Maybe this is a 'had to be there' story, but I chuckled most of the way home, interrupted only by calling a guy driving a red pickup a word that I won't repeat here.

Wednesday, May 14, 2008

In local sports news

There was an interesting article in the Chronicle today

My favorite part is the quote from the bartender. "I think that they have these all over town,” one of the bartenders said. “I don’t think anyone can beat them. I don’t know their names, but they like Olympia-brand beer.”

That's right. We are Nameless. We are Unbeatable. And we like beer.


Tuesday, May 13, 2008


SO...tonight DNA and Capt. E and I were hanging out with the regional Trek rep. Now, this is unassailabley cool for a bike nerd like me, and regardless of the fact that I am smart enough to be aware that this guy isn't exactly telling the guys at Waterloo what to do, I still find a certain mystique in hanging with a rep. But, I have to say that something that came up during the conversation gave me pause. Whilst discussing Schwalbe Tires, which you should be familiar with if you've ridden a bike for more than ten minutes, the topic of winter bicycle commuting came up. Now, I can't remember which of us mentioned 20 below rides to work, but the Trek Rep's reply was "you guys only do that to say that you did"...
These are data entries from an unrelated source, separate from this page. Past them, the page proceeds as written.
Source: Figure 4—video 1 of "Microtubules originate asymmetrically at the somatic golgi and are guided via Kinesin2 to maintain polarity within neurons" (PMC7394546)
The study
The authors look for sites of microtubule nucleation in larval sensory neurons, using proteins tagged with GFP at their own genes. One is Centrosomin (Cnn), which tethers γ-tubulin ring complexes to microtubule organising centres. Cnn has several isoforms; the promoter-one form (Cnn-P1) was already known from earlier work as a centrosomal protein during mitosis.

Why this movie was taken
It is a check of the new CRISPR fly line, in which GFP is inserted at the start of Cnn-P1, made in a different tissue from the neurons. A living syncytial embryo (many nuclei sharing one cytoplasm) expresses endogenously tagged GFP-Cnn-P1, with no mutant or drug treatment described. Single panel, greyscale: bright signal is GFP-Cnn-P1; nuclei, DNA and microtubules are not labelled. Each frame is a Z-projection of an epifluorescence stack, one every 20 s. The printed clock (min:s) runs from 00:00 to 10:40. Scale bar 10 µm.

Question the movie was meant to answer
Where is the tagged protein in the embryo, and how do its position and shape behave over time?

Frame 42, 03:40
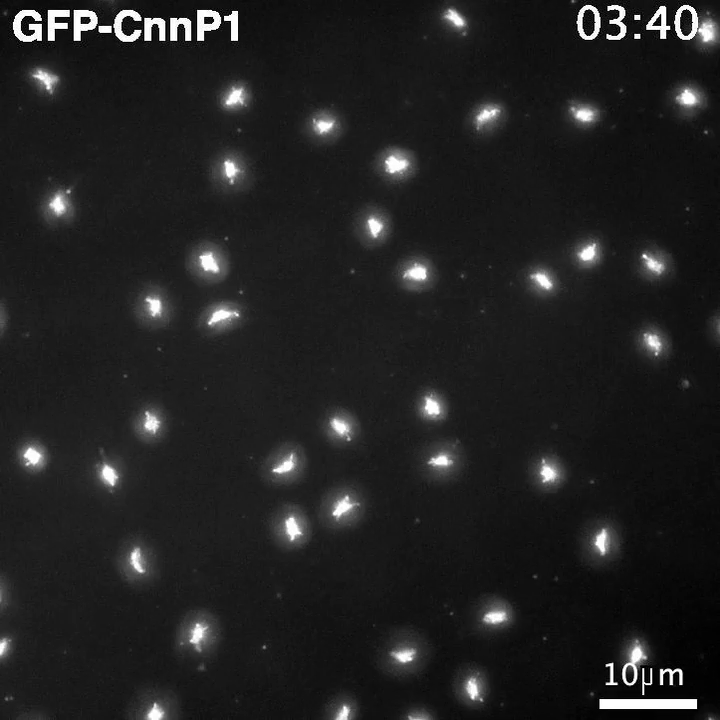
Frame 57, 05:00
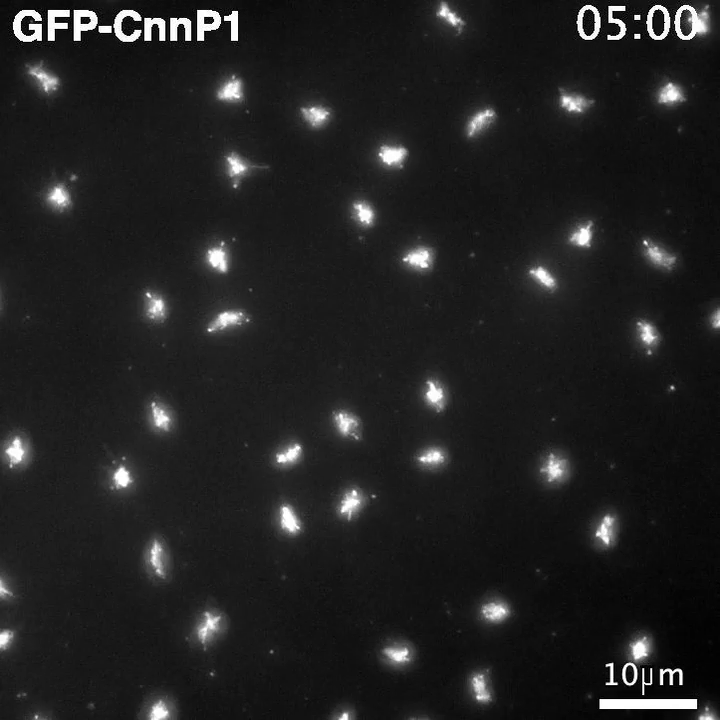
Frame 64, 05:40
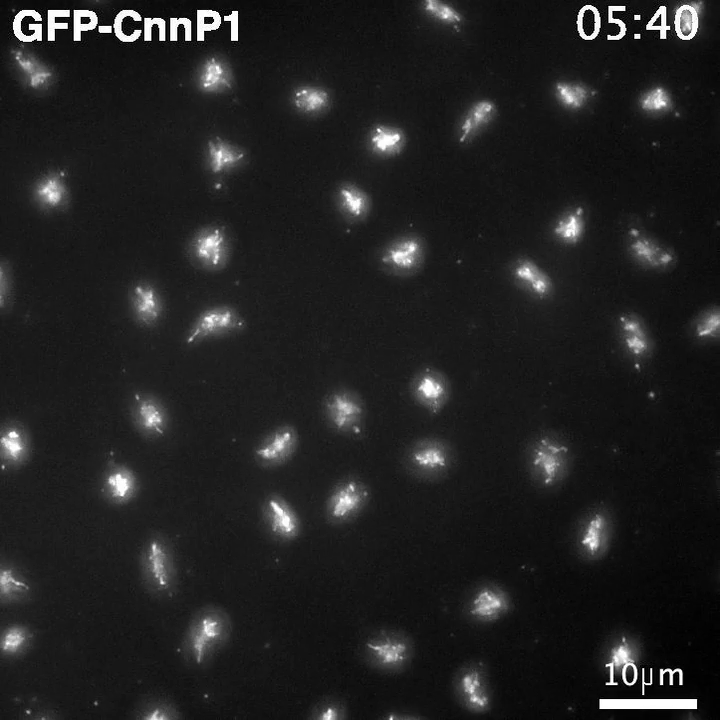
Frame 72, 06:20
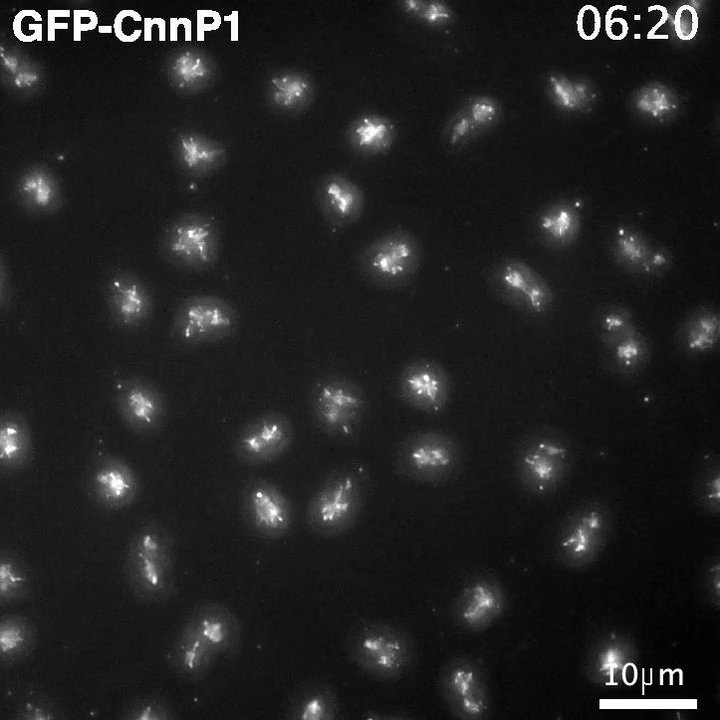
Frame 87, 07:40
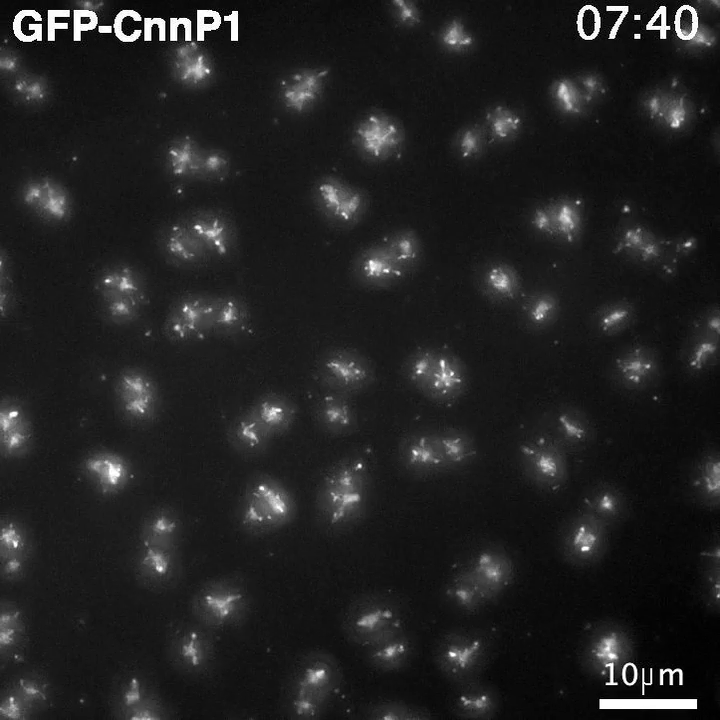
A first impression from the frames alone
The long axis of a Cnn scaffold in anaphase seems to predict the axis, and perhaps the order, of centrosome splitting minutes later. Seen: at 03:40-04:20 these scaffolds are elongated bars. The same bodies later part along about the same line: the two tilted bars on the right by about 06:20-07:00, the flat and upright crescents by about 08:00. The two right-hand bars are among the earliest splitters, while the scaffold that becomes the ring is stubbier in anaphase and is among the last to split. The notes link flattening and splitting only through the population average angle to the spindle. A match within single centrosomes would mean the split direction, and possibly its timing, is set before mitotic exit. Inference: centrioles may already be disengaging inside the scaffold, or the same astral pull may act throughout. The sample picked by eye is small.

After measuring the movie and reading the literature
Flatter centrosomes at anaphase split in two earlier
In one living fly embryo, 10 of the 11 most stretched spindle-pole centrosomes at anaphase were in the first 16 of 33 to appear divided in two minutes later, but the direction of that division was forecast just as well by the spindle's own direction, and tilt in depth could account for part of the timing.

At anaphase the Cnn scaffolds of this syncytial fly embryo flatten, and minutes later each divides in two. The first reader proposed, from a handful of bodies, that a scaffold's long axis forecasts the direction and perhaps the order of splitting. What cannot be tested here comes first: there is no centriole or microtubule marker, no perturbation, no raw depth stack and no second embryo. I followed 33 centrosomes through 33 real time points and checked the tracks by eye.

The named bodies behave as described: the two right-hand bars are 5th and 6th of 33 to split, within 3 degrees of their anaphase axis; the ring-former is stubby and 32nd.

The direction claim does not survive as something special to the bar. In 10 of 11 elongated scaffolds the split lay within 25 degrees of the bar, but it lay as close to the spindle-perpendicular in 8 of 8 that could be paired. Across 24 paired poles both predict equally (32 and 34 degrees, p = 0.62). Rounder scaffolds split in directions their shape does not foretell.

The order claim survives in these 33. Ten of the 11 most stretched were in the first 16, against 3 of the 13 roundest; 387 of 528 pairs are concordant; the correlation is -0.63, and -0.57 without the bodies that prompted it. Sister poles' split times are uncorrelated, and the more stretched sister went first in 9 of 11 spindles, which is suggestive only.

Several results pull the other way. Shape at 05:20 absorbs most of the prediction, so the stretch may simply be the split beginning. The thin axis predicts more steadily than the long one, and thin scaffolds are partly recognisable before anaphase. Stretched scaffolds also end farther apart, as a tilt in depth would give; scale-free timing (-0.54) argues against tilt as the whole story, but with speed, final separation and early thinness removed together the link is not significant. Saturation contributes.

My inferred reading is mechanical: astral forces flatten weakening scaffolds, and those that yield more part sooner. The nearest paper opened shows in worms that reduced cortical force delays centriole separation; worm scaffolds also flatten under force. What is left as new is the ranking among individual centrosomes of one untreated embryo. The source paper calls the M-phase signal 'rounded' and reports none of this. A tag can alter flattening in worms. Replicate embryos with Asl or Sas-6 and full stacks would decide.

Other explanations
1. Shared spindle axis explains DIRECTION (accepted, about 85%). The split was within 25 deg of the spindle-perpendicular in 8 of 8 paired scaffolds with AR >= 1.6; over 24 paired poles it predicts as well as the bar (34 vs 32 deg, Wilcoxon p = 0.62; bootstrap CI of the difference -0.08 to 0.19). Against: shuffled bar deviations give a marginal extra signal (p = 0.045-0.049), and the bar was closer in 13 of 24 (5 of 8, 6 of 6, 2 of 10 by falling AR class), near even overall. It cannot explain order, as sisters share the axis.

2. Centrioles already parting inside the scaffold, so the bar is an early split. For: collinearity; shape persistence from 05:20 absorbs most prediction. Against: bars follow the spindle closely while rounder scaffolds split in other directions. Needs Asl or Sas-6. About 25%; compatible with the main reading.

3. Projection: bars tilted in depth look round and their splits look late. For: Z-projected epifluorescence; AR correlates with separation 80 s after splitting (0.36, p = 0.04) and with final separation (0.45); late splitters part more slowly (-0.56) and end closer (-0.77, partly because they had less time). Against: half-maximum time, which a constant tilt does not change, still gives -0.54; AR vs speed not significant (0.25, p = 0.16); AR survives control for speed (-0.61) or final separation (-0.50) singly; round scaffolds are thicker (1.93 vs 1.56 um, partly definitional). About 20% as main cause; needs the stack.

4. Saturation, size or focus. For: saturated area correlates with AR (-0.58) and split time (0.52). Against: holds in the less saturated 04:40 frame (-0.57 to -0.68), though that frame is partly out of focus, and after controlling intensity, saturation, sharpness, crowding and position, weaker (-0.41, p = 0.018). About 10%.

5. Squashing between neighbouring poles: bar vs neighbour-perpendicular 49 deg, chance; neighbour distance vs AR 0.06. Rejected.

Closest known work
Nearest: PMC6684319 (opened at passages), C. elegans. Lowering cortical force (gpr-1/2 RNAi) delays centriole separation; raising it (csnk-1) does not change timing. Same: force on a disassembling scaffold linked to separation time. Differs: compares treatments, no per-centrosome shape-to-timing test in the passages read, no fly. Left as new: within one untreated embryo, individual scaffold shape at anaphase ranks split order, with sister poles uncorrelated.

PMC3722485 (opened), C. elegans: centrioles separate in anaphase as the PCM is torn apart by cortical pulling. No shape predictor in the part read.

PMC5829501 (opened at passages), C. elegans: posterior PCM deforms along the embryo's short axis, anterior isotropically; nocodazole rounds it up. Same flattening; no split order in the passages read.

PMC7147112 (opened at passages): PCM weakens at anaphase; likens this to fly flares (citing Megraw 2002, not opened).

PMC13643532 (opened in part): anaphase flattening across species, role unknown; GFP tags on SPD-5 can block it, so a tag may alter stretch.

PMC8767211 (opened at passages), fly embryo: mother centriole points along Z, daughter biased towards the future spindle axis. Relevant geometry; no Cnn bar or split order.

PMC9210305 (opened at passages), fly embryo: timing of centrosome separation with GFP-Cnn; no link to anaphase shape.

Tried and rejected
A first mixture fit returned no output and was rerun at half resolution. Alternative split thresholds, baseline-corrected (rho -0.52 to -0.56) and half-maximum times and a valley criterion agree. Leave-one-out -0.60 to -0.71; interior only -0.56, n = 29. Shape thresholds, binary or weighted, agree at 03:40-04:40; at 03:00-03:20 the link is weaker and lost at high thresholds (down to -0.19, p = 0.29); high thresholds could not be run on the dim 04:40 frame. Neighbour squashing, anaphase timing, position (x: -0.34, p = 0.054), intensity and sharpness do not explain the order. In 11 paired scaffolds with AR >= 1.5 the bar beat the spindle-perpendicular in 8, deviations uncorrelated (0.44, p = 0.18). 'Bar axis predicts split axis beyond the spindle' was dropped. Many tests on one embryo, centrosomes treated as independent; the AR-order test was set in advance by the first reader, on some of the same bodies, hence the n = 28 rerun.

Wow! If the $#%&ing Trek Rep doesn't get that commuting by bicycle in 20 below weather is actually more pleasant that commuting by bike in 90 degree weather, then I've been wasting my time, because even the choir doesn't get it.


In the interest of full disclosure, the guy seemed super cool and did buy us a few drinks, I'm just disillusioned that even a 'bike guy' with a dream 'bike job' doesn't seem to get it. Really?? The guy that works for Trek doesn't get it? We either have a long way to go (best case scenario) or, I'm wasting my time...hmm...

Monday, May 5, 2008

Fixies = BETTER

I found a really interesting link on fixed gear gallery. Maybe some of you have seen this...perhaps all of you have seen this, I would gather that most of the readers of this site also check FGG. Ether way, this is an artical discussing the physics of riding fixed. Now, I don't know all that much about classical phisics, I'm more of a quantum guy. But, I do know that John and I were on a ride today, both of us on a fixie, and about midway through we were passed by a dude on a pretty standard road bike while making a sustained push into a headwind. I was in the lead at this point, so I tucked in behind our 'benefactor'. After a mile, I slacked off a bit, but we still hung within twenty feet of the freewheeler. Coming back into Bozeman from the East on Frontage, there's a pretty good climb up what turns into Main Street. It was here that DNA and I blew past the guy on his high end carbon road bike using good old fashioned American muscle (just not the kind you find in a '69 Chevelle) and even though I was dying on the downhill, we never saw the guy again.

So when you reach into the quiver, remember, not only do you look like a badass on that fixie, but you have a ninjalike advantage as well.